Schrecklich nette Familie Zwei Frauen sollen Kim Jong Nam mit Giftpfeilen ermordet haben

AUS SEOUL FABIAN KRETSCHMER

Der Bericht des südkoreanischen Fernsehsenders TV Chosun klingt wie ein James-Bond-Clip: Am Montagmorgen sollen zwei Frauen am Flughafen der malaysischen Hauptstadt Kuala Lumpur einen 45-jährigen Nordkoreaner mit Giftpfeilen beschossen haben, ehe sie in einem Taxi flüchteten. Während Details noch nicht zweifelsfrei bestätigt sind, steht mittlerweile fest: Das Opfer ist Kim Jong Nam, älterer Halbbruder von Nordkoreas Diktator Kim Jong Un.

„Seine Hinrichtung kommt überraschend. Abgeschnitten von der Führung in Pjöngjang, galt Kim Jong Nam schließlich nicht als Bedrohung für das Regime“, sagt der Nordkorea-Experte Benjamin R. Young, der gerade in Seoul forscht. Doch deutet die Tötung auf innere Unruhe im Führungszirkel in Pjöngjang. Schon am 3. Februar wurde der nordkoreanische Minister für Staatssicherheit, der als rechte Hand Kim Jong Uns gilt, wegen angeblicher Korruption entlassen.
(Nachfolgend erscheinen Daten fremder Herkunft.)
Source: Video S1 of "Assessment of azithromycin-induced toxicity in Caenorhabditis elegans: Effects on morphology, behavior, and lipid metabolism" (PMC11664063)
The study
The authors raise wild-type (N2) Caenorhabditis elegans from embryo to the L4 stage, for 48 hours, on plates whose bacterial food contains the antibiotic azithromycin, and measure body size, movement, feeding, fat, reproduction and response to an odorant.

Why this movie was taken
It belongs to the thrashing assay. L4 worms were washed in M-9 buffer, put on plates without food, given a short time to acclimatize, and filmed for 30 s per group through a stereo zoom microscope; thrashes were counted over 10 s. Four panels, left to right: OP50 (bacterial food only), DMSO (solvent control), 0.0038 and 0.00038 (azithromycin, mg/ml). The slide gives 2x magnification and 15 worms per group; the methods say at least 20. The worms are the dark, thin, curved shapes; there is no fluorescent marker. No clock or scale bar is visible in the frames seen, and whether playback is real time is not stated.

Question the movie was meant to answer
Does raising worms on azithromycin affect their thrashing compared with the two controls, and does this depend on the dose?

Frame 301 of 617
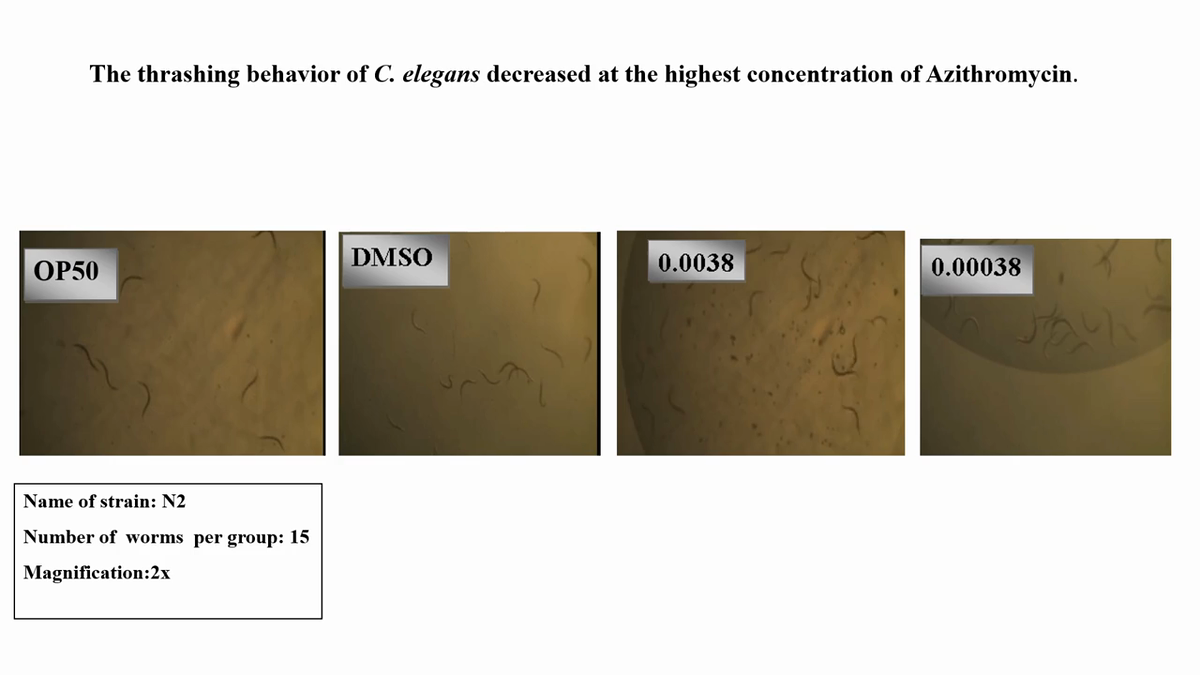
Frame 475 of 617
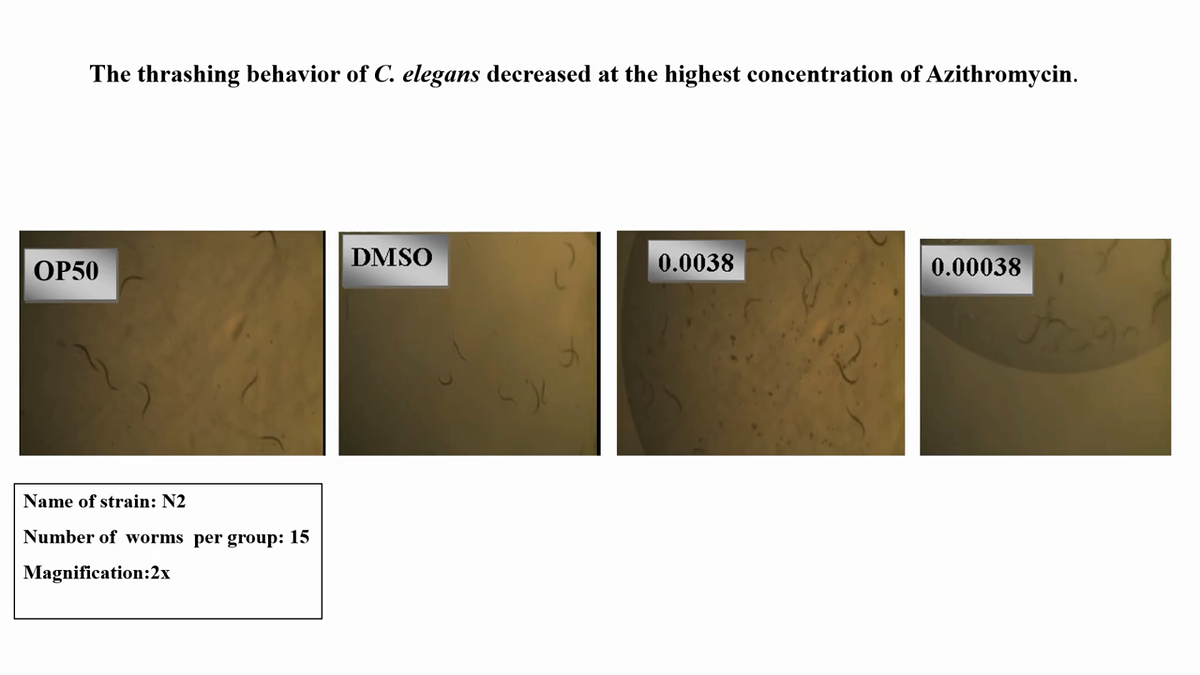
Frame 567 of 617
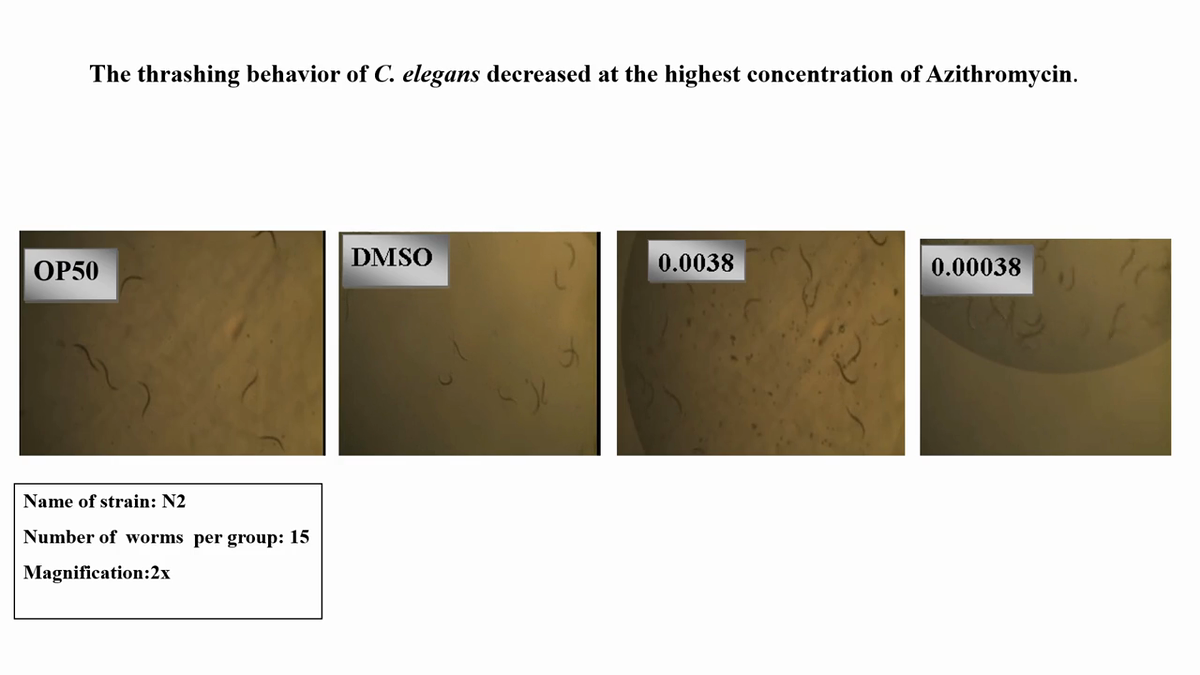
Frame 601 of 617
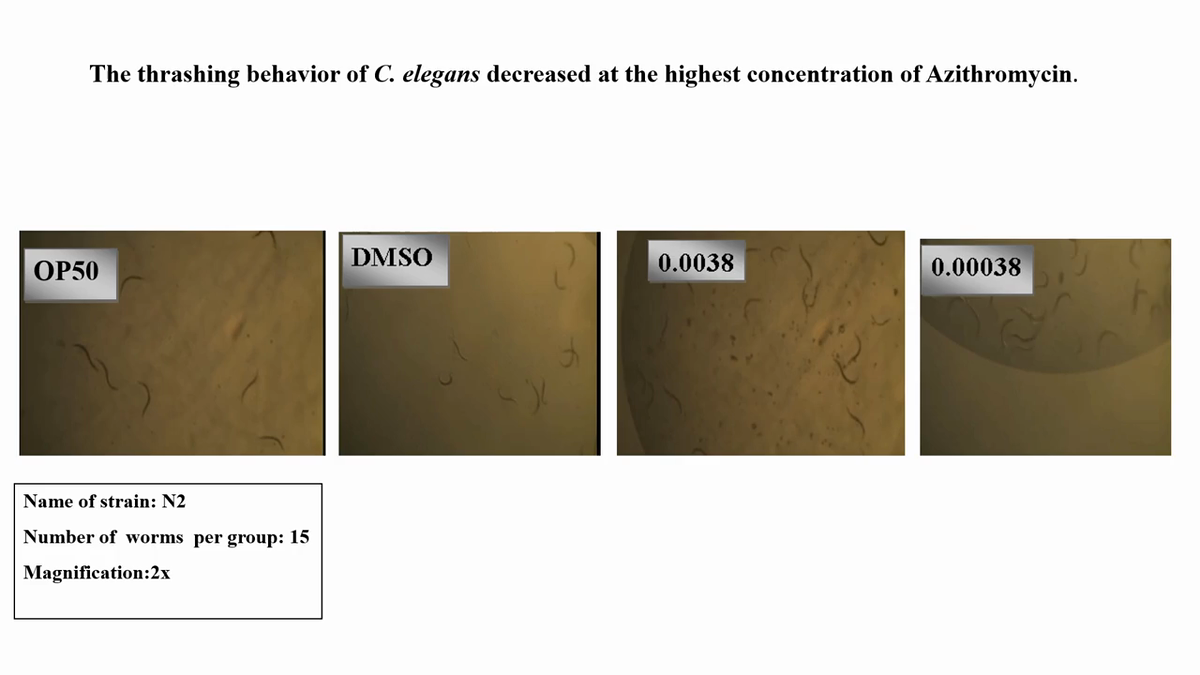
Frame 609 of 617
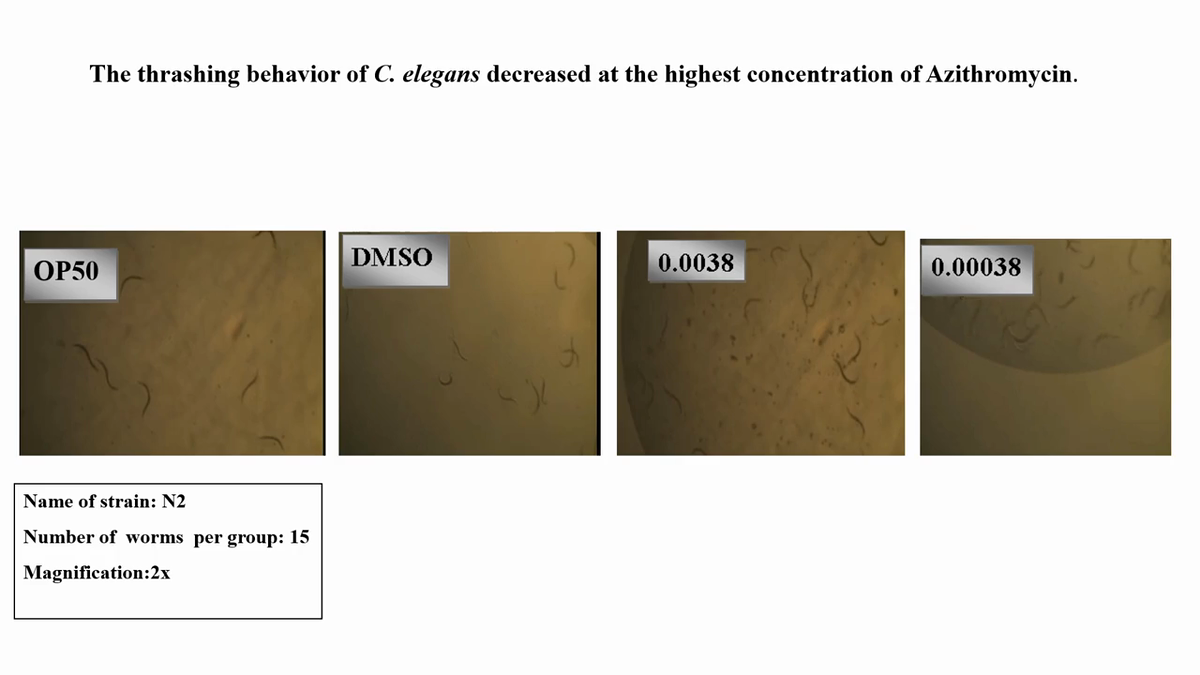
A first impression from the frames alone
Low-dose worms beat about a fifth faster than both controls, so the frequency order is not a simple dose-dependent decline. Seen in frames: group postures repeat about every 12 frames here, against about 15 in OP50 and DMSO and 16 at 0.0038 mg/ml. A small worm beside the dark body alternates arch and cup at about the same 10 to 12 frames, so this is a real change of the contracting side. Twelve frames lies at the fast edge of the single-worm OP50 range (about 12 to 18), so the whole group sits where only the fastest controls do. The slide title mentions only a decrease at the top dose. Inference: mild stimulation, altered bacterial food, temperature, agitation soon after transfer, edge contact, or a different clip speed. With one clip per group, a drug cause is weakly supported.

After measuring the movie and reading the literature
Low-dose clip shows faster worm thrashing, cause unknown
In the one video clip of worms raised on the lower antibiotic dose, the worms beat about a quarter more often per video frame than in the one clip of each control, but the paper's own counts show no such increase and the video cannot tell a drug effect from a difference in recording or handling.

What is not shown comes first. Whether the low-dose animals truly beat faster, and why, needs the original frame rates and replicate drops. Neither is available, so the cause is untested.

What is seen: a swimming worm bends to one side and back, so its posture repeats once per beat. I measured how many video frames pass before postures repeat while each panel plays. In the single low-dose clip (0.00038 mg/ml), 8 of 8 moving regions repeat in under 12.5 frames, against 0 of 12 in OP50, 2 of 8 in DMSO and 0 of 10 at the high dose. Regions are not separate worms. Whole-panel periods are 11.0-11.6 frames against about 14-15 in controls. The low-dose value holds through the clip and when any quarter of the field is removed, and the measure recovers an artificial 1.3x speed-up. By eye the beats are whole cycles. The frequency excess is about 25-33% per frame.

Some measurements pull the other way. A smaller-tile method put only 4 of 6 low-dose blocks under 12 frames, with an interval overlapping DMSO. A cruder spectral average gave DMSO and low dose the same value. One DMSO worm beats every 12-14 frames.

The paper plots the same quantity. Fig. 2a gives about 20.4 thrashes per 10 s at low dose against 20.8 in DMSO, not significant, with a fall only at the high dose. Body bends and body length at low dose are also unchanged, and feeding is reduced. Clip and figure disagree, and the figure rests on more worms.

Two ordinary causes lead. First, clip timing: the slide combines separately recorded clips without a clock. A shift shared by every region fits a common speed factor, and clips in Video S2 refresh unequally. But there the low-dose clip refreshes slowest, the Video S1 estimate is unresolved, and its cadence spectra show nothing distinct. Second, handling: low-dose worms are crowded in a bounded drop, partly out of focus, with no drop edge seen in the controls. Worms beat faster as resistance falls; PMC9637769 shows this for viscosity. Depth was not measured.

The nearest outside result is a meta-analysis of mild stress raising bending frequency by 28.9% (PMC7041774), not an antibiotic study of this kind. What remains new is only a clip that does not match its own figure. I label it an artefact as the best inference, in the sense of a single-clip recording or handling difference, not a demonstrated one.

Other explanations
1. Mild stimulation by low-dose azithromycin or altered bacterial food, about 10%. For: consistent across the clip and field (8 of 8 regions). Against: one clip; Fig. 2a about 20.4 against 20.8 thrashes per 10 s in DMSO, ns, at least 20 worms; body bends ns; feeding reduced at low dose. Untested: replicates, dose series.

2. Smaller or younger worms, or a chance set of fast animals, about 12%. For: single DMSO regions reach 9.0-9.6 frames and one DMSO worm 12-14; intervals overlap. Against: paper body length ns at low dose. Worm size in this movie could not be measured.

3. Measurement error (half cycles, crossing worms), about 3%. For: the spectral centroid shows no difference from DMSO. Against: whole cycles by eye, working 1.3x control and leave-quarter-out stability.

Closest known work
PMC11664063 (source, opened): same assay and doses; reports low dose not different from DMSO, unlike this clip. What is left as new is only the mismatch between this one clip and Fig. 2a.
PMC7041774 (passages opened): meta-analysis in which mild stress raises C. elegans bending frequency by 28.9% and pumping by 7.0%. Same direction as rival 1; differs in that it is about hormesis in general, no antibiotic passage was found by the search words, and here the paper reports reduced pumping.
PMC9637769 (passages opened): undulation frequency rises on moving to lower viscosity; tests viscosity, not drop depth.
PMC2729753 (passages opened): thrashing rate from similarity between frames, the same principle as my measure.
PMC10939432 (passages opened): swimming through larval stages; gave no usable stage-frequency comparison.
Searches on azithromycin, macrolides and locomotion returned no report of faster thrashing at low dose.

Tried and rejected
Even frames: the viewer returns only odd frames, so repeated source frames in Video S1 cannot be counted. Frame-difference spectra as a clock: no clean cadence, no support for a distinct low-dose clip rate. Two-component step model: not supported over one component, so not used as proof. Worm length segmentation: merged with the drop edge, discarded. Half-cycle counting: rejected by eye.

Kim Jong Nam war der konfuzianischen Tradition entsprechend als ältester Sohn des Machthabers Kim Jong Il lange als dessen Thronfolger gehandelt worden. Bis er das Regime mit einem Fauxpas ins Lächerliche zog: 2001 wurde Kim Jong Nam dabei erwischt, wie er mit einem gefälschten Reisepass der Dominikanischen Republik in Tokio einreisen wollte. Der Grund: ein Familienausflug ins japanische Disneyland. Seitdem hat er sich mit seiner Familie überworfen und ein – von der chinesischen Regierung überwachtes – Exilleben in Saus und Braus geführt. Sein Hauptsitz soll Macau gewesen sein, wo er in Nachtclubs und Casinos verkehrte.
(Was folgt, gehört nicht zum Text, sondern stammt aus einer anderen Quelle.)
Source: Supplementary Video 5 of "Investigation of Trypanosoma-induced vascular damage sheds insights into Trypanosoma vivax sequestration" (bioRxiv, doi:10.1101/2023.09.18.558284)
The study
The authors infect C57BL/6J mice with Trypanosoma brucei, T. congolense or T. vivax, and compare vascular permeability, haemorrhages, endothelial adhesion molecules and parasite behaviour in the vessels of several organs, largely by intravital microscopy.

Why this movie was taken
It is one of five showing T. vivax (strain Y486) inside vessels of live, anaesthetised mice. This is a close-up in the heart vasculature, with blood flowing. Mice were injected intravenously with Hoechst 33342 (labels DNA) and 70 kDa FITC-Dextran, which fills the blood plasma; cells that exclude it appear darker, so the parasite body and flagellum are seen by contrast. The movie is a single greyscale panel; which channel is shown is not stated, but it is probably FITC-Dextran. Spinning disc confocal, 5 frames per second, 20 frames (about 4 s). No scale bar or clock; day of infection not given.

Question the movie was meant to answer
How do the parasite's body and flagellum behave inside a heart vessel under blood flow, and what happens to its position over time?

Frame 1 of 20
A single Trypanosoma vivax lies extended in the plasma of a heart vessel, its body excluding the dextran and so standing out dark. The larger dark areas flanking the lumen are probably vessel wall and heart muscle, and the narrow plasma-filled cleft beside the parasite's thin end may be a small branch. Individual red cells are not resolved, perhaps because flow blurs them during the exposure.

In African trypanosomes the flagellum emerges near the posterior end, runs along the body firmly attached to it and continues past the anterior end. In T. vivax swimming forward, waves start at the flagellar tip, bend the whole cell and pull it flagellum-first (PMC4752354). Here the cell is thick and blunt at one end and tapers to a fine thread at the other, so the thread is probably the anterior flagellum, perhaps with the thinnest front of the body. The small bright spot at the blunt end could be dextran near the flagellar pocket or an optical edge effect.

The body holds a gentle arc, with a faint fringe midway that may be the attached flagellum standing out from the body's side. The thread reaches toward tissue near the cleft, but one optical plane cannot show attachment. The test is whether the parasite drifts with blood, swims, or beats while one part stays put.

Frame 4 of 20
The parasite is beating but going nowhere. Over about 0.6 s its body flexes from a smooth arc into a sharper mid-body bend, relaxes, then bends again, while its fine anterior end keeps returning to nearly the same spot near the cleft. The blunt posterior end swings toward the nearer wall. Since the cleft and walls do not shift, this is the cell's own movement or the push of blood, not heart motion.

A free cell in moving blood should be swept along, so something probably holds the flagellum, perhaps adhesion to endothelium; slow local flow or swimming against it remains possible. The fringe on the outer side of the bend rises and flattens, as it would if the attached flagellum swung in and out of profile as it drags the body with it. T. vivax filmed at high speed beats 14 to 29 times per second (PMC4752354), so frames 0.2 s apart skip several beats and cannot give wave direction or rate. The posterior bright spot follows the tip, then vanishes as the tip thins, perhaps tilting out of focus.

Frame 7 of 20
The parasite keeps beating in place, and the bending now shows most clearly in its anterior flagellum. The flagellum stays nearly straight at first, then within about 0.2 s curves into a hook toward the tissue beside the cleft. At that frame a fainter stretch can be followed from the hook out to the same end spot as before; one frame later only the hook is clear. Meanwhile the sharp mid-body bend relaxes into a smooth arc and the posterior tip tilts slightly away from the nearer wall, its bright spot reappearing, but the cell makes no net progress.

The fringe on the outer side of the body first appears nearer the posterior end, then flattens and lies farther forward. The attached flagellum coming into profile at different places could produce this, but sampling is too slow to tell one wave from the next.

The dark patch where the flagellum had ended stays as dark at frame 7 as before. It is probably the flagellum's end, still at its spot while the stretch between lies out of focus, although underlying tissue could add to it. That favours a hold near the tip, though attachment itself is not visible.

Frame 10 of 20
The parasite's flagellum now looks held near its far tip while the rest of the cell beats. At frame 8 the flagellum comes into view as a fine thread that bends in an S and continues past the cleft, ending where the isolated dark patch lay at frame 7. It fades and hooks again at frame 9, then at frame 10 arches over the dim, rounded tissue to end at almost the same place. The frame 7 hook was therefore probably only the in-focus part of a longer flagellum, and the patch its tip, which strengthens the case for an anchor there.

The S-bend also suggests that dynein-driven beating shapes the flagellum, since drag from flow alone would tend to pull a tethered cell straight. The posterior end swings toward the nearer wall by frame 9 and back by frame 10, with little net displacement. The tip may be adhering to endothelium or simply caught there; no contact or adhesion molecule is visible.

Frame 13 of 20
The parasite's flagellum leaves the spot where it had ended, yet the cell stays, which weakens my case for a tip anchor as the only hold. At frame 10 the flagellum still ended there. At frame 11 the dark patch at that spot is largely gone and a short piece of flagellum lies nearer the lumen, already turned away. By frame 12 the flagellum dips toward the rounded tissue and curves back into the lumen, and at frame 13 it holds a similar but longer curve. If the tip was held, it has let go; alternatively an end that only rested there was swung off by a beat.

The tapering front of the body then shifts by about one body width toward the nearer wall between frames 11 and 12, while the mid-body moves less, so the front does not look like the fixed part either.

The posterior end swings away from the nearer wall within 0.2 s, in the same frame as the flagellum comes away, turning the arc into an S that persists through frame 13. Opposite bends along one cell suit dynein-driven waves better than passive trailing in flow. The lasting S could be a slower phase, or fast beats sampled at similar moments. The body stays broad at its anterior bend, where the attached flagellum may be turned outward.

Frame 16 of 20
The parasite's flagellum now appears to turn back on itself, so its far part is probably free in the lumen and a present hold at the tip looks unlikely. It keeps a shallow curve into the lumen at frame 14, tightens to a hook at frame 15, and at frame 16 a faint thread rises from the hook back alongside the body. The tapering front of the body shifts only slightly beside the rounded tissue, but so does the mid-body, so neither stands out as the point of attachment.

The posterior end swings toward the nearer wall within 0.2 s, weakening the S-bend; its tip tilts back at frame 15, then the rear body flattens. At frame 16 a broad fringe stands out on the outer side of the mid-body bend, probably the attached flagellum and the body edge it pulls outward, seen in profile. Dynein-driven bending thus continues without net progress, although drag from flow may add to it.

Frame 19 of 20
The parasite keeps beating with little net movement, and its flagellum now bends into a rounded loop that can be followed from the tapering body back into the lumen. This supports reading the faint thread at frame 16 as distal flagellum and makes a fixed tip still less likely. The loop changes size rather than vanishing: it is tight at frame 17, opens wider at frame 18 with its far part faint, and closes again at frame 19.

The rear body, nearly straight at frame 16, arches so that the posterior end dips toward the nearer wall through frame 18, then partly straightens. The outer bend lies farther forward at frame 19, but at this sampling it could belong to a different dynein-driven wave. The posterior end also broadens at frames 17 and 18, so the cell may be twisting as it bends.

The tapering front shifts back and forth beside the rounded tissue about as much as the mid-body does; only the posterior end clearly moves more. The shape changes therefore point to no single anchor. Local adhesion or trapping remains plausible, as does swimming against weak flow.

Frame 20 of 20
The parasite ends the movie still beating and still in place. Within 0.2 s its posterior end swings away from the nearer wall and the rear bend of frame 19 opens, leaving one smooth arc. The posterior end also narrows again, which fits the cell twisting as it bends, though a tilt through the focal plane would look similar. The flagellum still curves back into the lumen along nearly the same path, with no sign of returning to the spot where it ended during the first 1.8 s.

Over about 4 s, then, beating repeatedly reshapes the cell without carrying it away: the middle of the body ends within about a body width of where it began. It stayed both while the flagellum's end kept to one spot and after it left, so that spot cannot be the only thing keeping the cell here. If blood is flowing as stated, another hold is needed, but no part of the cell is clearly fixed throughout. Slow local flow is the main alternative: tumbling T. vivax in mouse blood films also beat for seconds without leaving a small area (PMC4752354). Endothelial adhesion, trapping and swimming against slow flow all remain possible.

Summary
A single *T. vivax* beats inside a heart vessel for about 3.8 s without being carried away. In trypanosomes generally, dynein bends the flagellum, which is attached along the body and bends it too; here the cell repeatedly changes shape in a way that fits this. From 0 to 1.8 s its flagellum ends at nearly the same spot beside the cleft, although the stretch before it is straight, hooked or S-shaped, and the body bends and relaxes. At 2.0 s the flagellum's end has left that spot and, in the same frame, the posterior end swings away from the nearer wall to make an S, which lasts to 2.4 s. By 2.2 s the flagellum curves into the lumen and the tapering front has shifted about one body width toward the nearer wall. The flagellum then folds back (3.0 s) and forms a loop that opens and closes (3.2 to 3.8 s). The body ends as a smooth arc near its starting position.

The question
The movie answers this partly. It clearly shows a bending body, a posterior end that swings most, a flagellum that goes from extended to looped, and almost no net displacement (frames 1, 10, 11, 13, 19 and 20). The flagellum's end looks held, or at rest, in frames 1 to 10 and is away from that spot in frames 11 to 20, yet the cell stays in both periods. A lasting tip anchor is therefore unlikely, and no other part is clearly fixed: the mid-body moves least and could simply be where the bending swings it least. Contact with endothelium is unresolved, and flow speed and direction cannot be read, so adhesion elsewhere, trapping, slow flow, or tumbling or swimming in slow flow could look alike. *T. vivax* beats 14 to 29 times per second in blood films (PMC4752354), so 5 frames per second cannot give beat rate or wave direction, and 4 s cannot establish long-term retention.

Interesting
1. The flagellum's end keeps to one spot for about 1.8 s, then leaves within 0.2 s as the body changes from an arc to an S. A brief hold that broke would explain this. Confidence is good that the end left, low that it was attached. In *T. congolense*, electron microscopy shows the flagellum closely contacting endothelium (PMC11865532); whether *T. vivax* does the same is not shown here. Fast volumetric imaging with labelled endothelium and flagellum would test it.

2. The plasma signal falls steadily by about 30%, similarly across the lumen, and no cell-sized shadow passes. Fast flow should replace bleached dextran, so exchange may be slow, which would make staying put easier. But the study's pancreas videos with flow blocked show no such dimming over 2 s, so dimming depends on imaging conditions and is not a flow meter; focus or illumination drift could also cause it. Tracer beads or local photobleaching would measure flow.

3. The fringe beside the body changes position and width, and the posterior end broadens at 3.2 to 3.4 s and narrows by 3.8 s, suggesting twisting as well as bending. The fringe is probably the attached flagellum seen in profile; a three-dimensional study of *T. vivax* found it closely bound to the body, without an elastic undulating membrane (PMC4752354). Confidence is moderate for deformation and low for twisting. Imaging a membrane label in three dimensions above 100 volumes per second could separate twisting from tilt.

Weniger bekannt ist, dass sich Jong Nam auch öffentlich gegen Nordkoreas Regime äußerte. Die Erbmonarchie bezeichnete er als „großen Witz“, er sprach sich für eine wirtschaftliche Öffnung des Landes aus und prognostizierte, dass Nordkorea unter der Führung seines Bruder Kim Jong Un nicht lange überleben werde. Sein Sohn, der auf einer bosnischen Schule in Mostar unterrichtet wurde, ging gar noch einen Schritt weiter: Gegenüber einem finnischen TV-Sender prangerte er die Menschenrechtsverletzungen in Nordkorea an und sprach sich für eine Wiedervereinigung mit dem Süden aus.